Скорая помощь очень сильно отличается от офиса, мы в одном помещение 24 часа, 8-10 суток в месяц. Доходит до того, что даже, когда приезжаешь на День Рождения к коллеге видишь только тех людей, которые работают с тобой в смену, круг общения сужается до работы. Люди как-то хитрят, изловчаются, чтобы создать друг другу комфортные условия работы, но этого не должно быть по стандартам. Мы как одна большая семья.
Был у меня опыт, когда я работал на некоторых подстанциях, где диспетчер начинала готовить обед в 11-12 часов дня, потому что была куплена плита на общие деньги, в 13-14 часов дня нас возвращали, и мы кушали еду, которую приготовил диспетчер. Она прям борщи стояла готовила у плиты. Где еще это можно увидеть кроме как в скорой помощи? Не знаю, продолжается ли эта практика сейчас. Я ушел оттуда лет 5 назад, это было уже после введения ОМС. Такие забавные истории. Это не хорошие отношения внутри коллектива, это хороший коллектив.
— Остаетесь ли на работе, если вызов приходит за несколько минут до окончания смены?
Вариаций много, на некоторых станциях диспетчеры принимают вызов, но не забивают его в компьютер. За 15 минут до окончания рабочего дня вызовы не записываются и передаются другим диспетчерам, выезжает другая бригада. Для меня это непозволительная роскошь. Если в 7:55 поступает ДТП – я на него еду. Бывает, что смена приходит чуть раньше, они выезжают вместо меня, но под моей фамилией. Все зависит от станции, коллектива и смены. На мой взгляд, это не совсем правильно, если они накосячат – отвечать буду я. В случае ЧС мы может остаться на работе до 2-х суток, по необходимости. Бывало, что мы выезжали на вызов в 7:50, была необходима госпитализация в другой город и домой мы возвращались к обеду, т. е. 32 часа непрерывной работы.
— Вы работаете на одну ставку или добавляете рабочего времени? Бывает ли такое, что Вы работаете один, без помощников?
Раньше работал на полторы ставки стабильно, 10 суток в месяц. Сейчас ищу альтернативный заработок, помимо медицины. Я отработал полтора года один, тогда за это доплачивали. Было совмещение ставок и доплата за напарника, которого нет, 60% к окладу. Во многих регионах так работают до сих пор, на моей подстанции нет, т.е. можно работать одному, но сейчас за доплату 20% к окладу - нет смысла.
— Хватает ли Вам Вашего отпуска в 52 дня?
Я его рассматриваю как вариант подработки где-либо еще, потому что денег не хватает на полноценное путешествие.

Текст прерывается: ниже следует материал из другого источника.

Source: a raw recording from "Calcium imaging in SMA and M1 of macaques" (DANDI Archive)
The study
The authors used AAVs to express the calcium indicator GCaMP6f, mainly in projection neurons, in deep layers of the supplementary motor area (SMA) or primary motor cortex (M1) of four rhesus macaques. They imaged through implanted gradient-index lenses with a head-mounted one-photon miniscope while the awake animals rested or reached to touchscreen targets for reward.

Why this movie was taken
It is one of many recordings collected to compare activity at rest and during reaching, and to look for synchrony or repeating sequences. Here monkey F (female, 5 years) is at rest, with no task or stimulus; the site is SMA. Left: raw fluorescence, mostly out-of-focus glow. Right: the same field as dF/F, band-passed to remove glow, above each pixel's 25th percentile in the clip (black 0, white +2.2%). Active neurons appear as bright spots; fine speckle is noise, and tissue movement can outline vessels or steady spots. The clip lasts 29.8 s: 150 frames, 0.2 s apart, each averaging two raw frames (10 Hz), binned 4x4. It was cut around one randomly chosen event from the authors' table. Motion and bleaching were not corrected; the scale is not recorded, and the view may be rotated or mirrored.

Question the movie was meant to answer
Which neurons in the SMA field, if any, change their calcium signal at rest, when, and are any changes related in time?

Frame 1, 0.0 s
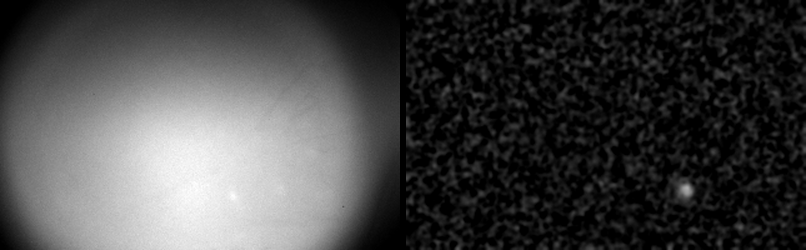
The tissue is deep-layer SMA, a medial frontal area that helps prepare and sequence movements. Its projection neurons send axons to motor cortex, striatum, brainstem and spinal cord. When such a neuron fires, voltage-gated channels let calcium into the soma; GCaMP6f binds it and brightens within tens to hundreds of milliseconds, then dims over several hundred milliseconds or longer as calcium is pumped out and the indicator releases it. The signal is therefore a smoothed trace of recent spiking, best at showing bursts and poor at resolving single spikes. With the monkey at rest, the clip tests whether these cells fire spontaneously, and whether they do so alone or together.

At this moment one neuron stands out. Its compact, soma-sized spot is above its own low level for the clip, and the same cell is visible in the raw fluorescence, so it was probably spiking shortly before or as the clip began; its onset is not recorded. A much fainter spot nearby could be a second, weakly active cell, but it barely exceeds the noise. The rest of the field shows no distinct activity, which fits sparse firing, though silent, unlabelled or out-of-focus neurons would look the same. Fine dark lines in the raw glow are probably blood vessels.

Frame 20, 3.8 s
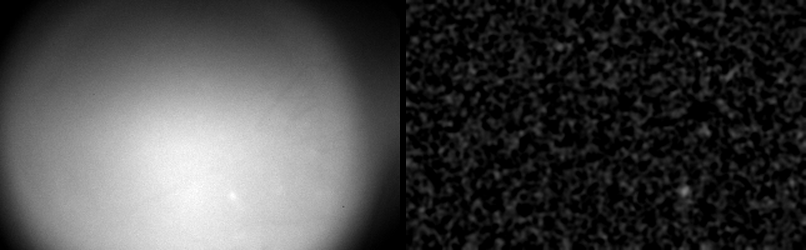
The active neuron fired again. Its GCaMP6f signal, already falling at 0.6 s, jumped between 0.8 and 1.2 s to the strongest level so far, then sank to about half by 2.4 s and to a weak but clear remnant by 3.8 s. A rise within 0.4 s fits a short burst of spikes driving calcium into the soma. The fall took over two seconds, longer than GCaMP6f usually needs after a few spikes, and it stalled between 3.0 and 3.6 s, so scattered later spikes or slow clearance of a large calcium load probably stretched it. Because the spot brightened and dimmed in place while the rest of the field stayed nearly flat, tissue movement is an unlikely cause.

A second, weaker spot well away from this cell appeared at 2.6 s, flickered through 3.2 s and was close to noise by 3.8 s. It may be another neuron, active over a second after the first cell's burst; one such pairing does not show they are linked.

The active cell is the fainter raw spot; the brightest raw spot stays steady. The faint neighbour suggested earlier did not persist and was probably noise.

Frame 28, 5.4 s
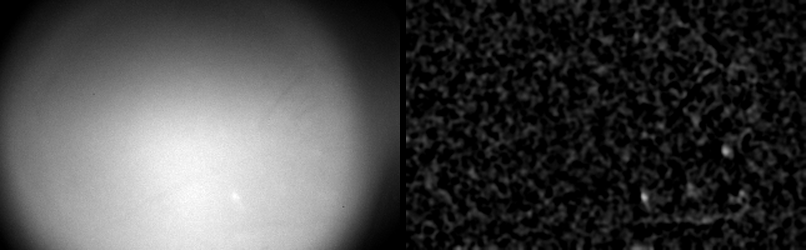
The brain tissue shifted inside the field, probably from a small body or head movement or a swallow, and most of what lights up at 5.4 s is probably displacement, not firing. The steady bright spot in the raw fluorescence moved sideways between 5.2 and 5.4 s. A sharp, elongated dF/F spot appeared at its new position, together with curved and linear outlines that may be vessel edges.

A compact spot above and to the side of the previously active cell appeared in the same 0.2 s. It could be a neuron starting to fire, but its timing makes a displaced steady cell at least as likely. A real GCaMP6f transient should fade over several hundred milliseconds, whereas a motion signal should end when the tissue returns.

Before the shift, the first neuron's signal kept sinking, faint through 4.6 s and close to noise from 4.8 s, without a clear new burst. Its calcium therefore took well over three seconds to clear after the 1.2 s peak.

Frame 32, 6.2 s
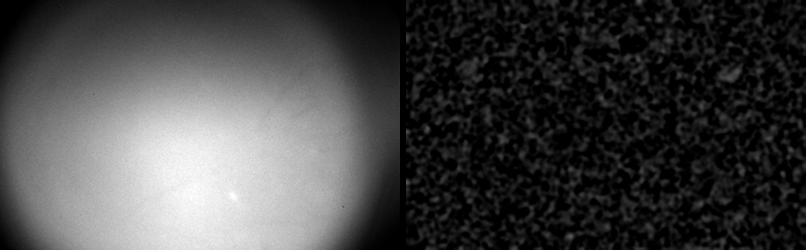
The tissue moved back at about 6.0 s and the apparent activity ended with it, so the 5.4 s event was displacement, not firing. The two sharp spots and the vessel-like outlines strengthened together at 5.6 s, persisted at 5.8 s, then nearly vanished by 6.0 s, just as the steady raw spot returned toward its earlier position. GCaMP6f releases calcium too slowly for two bright somata to go dark together within 0.2 s. The compact upper spot, left open in my last note, is therefore probably a steadily fluorescent cell that was carried sideways and back.

If the animal did move, no neuron shows the lingering calcium tail that a strong movement-related burst should leave, though a weak response could have been masked. The first neuron has not fired a clear new burst. A faint, elongated patch at 6.0 and 6.2 s, far from these cells, is probably a vessel edge in slightly shifted tissue, but an out-of-focus neuron is possible.

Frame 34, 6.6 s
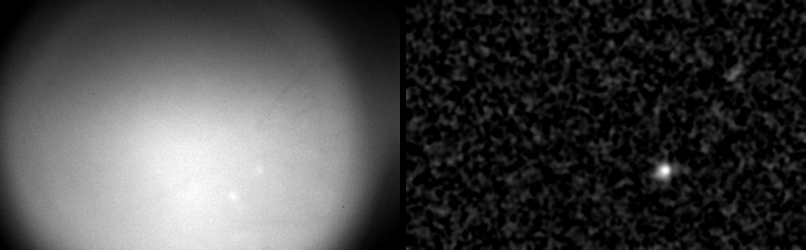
A different neuron has fired, with an abrupt onset. It lies between the first neuron and the brightest cell, set off from the first neuron by about eight times the largest tissue shift at 5.6 s, so it is not the same soma displaced. At 6.4 s it is only a faint hint, hardly above noise; by 6.6 s GCaMP6f there is near the top of the display range and a faint soma appears at the same place in the raw fluorescence. A jump this large within 0.2 s suggests several spikes in a brief burst, although their number cannot be read from the signal. Unlike at 5.4 s, the steady raw spot has not moved and no vessel outlines appear, so this is calcium entry, not displacement. A lingering decay would confirm it.

The first neuron stays at noise and no other cell brightens, so this burst looks solitary. It began roughly half a second after the tissue settled, so it could relate to the probable movement, but one coincidence cannot separate that from spontaneous firing. The faint distant patch persists without a clear rise, and its origin remains unresolved.

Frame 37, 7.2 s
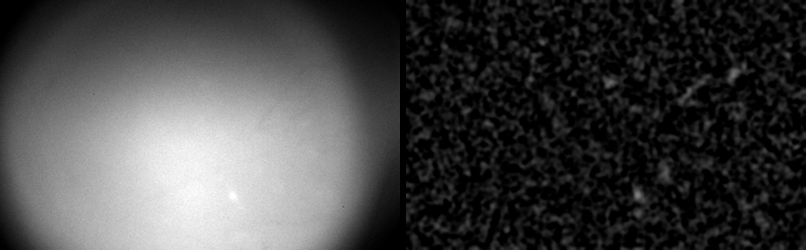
The burst at 6.6 s is now confirmed as calcium entry: the neuron's GCaMP6f signal fell stepwise in place through 6.8 and 7.0 s, leaving a faint, smeared trace at 7.2 s. With no renewed rise, firing probably stopped or became sparse while calcium was pumped out and the indicator released it. The signal halved within about 0.4 s, much faster than the roughly 1.2 s the first neuron needed after its 1.2 s burst. These are two different cells, so the contrast may reflect burst length, calcium handling or indicator level.

The steady bright cell gained a weak signal at 7.2 s without moving in the raw fluorescence, unlike at 5.4 s, so it may be starting to fire about 0.6 s after the other neuron. A faint spot also lit at the place that flickered near 2.6 s. An oblique streak close to the dark vessels in the raw glow appeared with them; it lines up with the distant patch, which strengthens a vessel reading for both. A very slight shift or vessel change could explain the streak, but no sideways displacement accompanies it. One short delay between two cells does not show a link.

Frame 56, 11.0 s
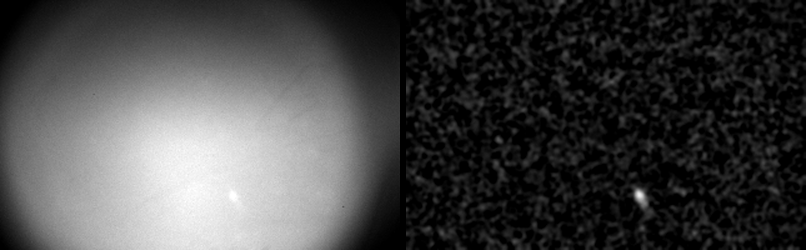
The brightest neuron probably fired twice in this interval. Its GCaMP6f signal grew from 7.2 s to a clear level at 7.4 s, held through 8.4 s and faded from 8.6 s; it was near noise at 10.4 s, began to rise at 10.6 s and was strong by 11.0 s. The raw spot did not move during either rise and no vessel outlines accompany the second, so calcium entry fits better than displacement. The signal follows the soma and a short tail that may be a proximal dendrite. Slight refocusing of this cell remains possible, but vessel contrast did not change with its signal.

The faint spot farther up, in the place that flickered near 2.6 s, now looks like a weakly active neuron: it persisted after the oblique streak faded, was strongest around 9.2 to 9.4 s, and was nearly lost by 11.0 s. Another spot just below it was bright only at 7.8 s and weak at 8.0 s, perhaps a brief transient. The neuron that burst at 6.6 s gave a small second signal at 9.8 to 10.0 s. The elongated distant patch held a steady low level until about 10.0 s and then faded; its vessel-like orientation leaves its origin open.

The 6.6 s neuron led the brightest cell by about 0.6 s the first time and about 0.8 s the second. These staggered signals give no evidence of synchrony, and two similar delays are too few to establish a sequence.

В целом, коллеги умудряются куда-то слетать, отдохнуть. Отпуска хватает.
— Есть ли штрафы? Какие они?
В муниципальных организациях есть такое понятие, как стимулирующие выплаты, они выплачиваются на усмотрение старшего врача или фельдшера. Их могут урезать, но их давно не платят, поэтому сейчас в муниципальных организациях штрафов нет. Человек может творить любую херню и не быть наказанным.
У меня был опыт работы на частной станции, которая работала со страховыми, если карта была неправильно оформлена, в ней помощь оказана не по стандартам, то нас штрафовали. Если страховые компании не оплачивают предпринимателю вызов, то он вычитается из зарплаты фельдшера, можно половину зарплаты просрать.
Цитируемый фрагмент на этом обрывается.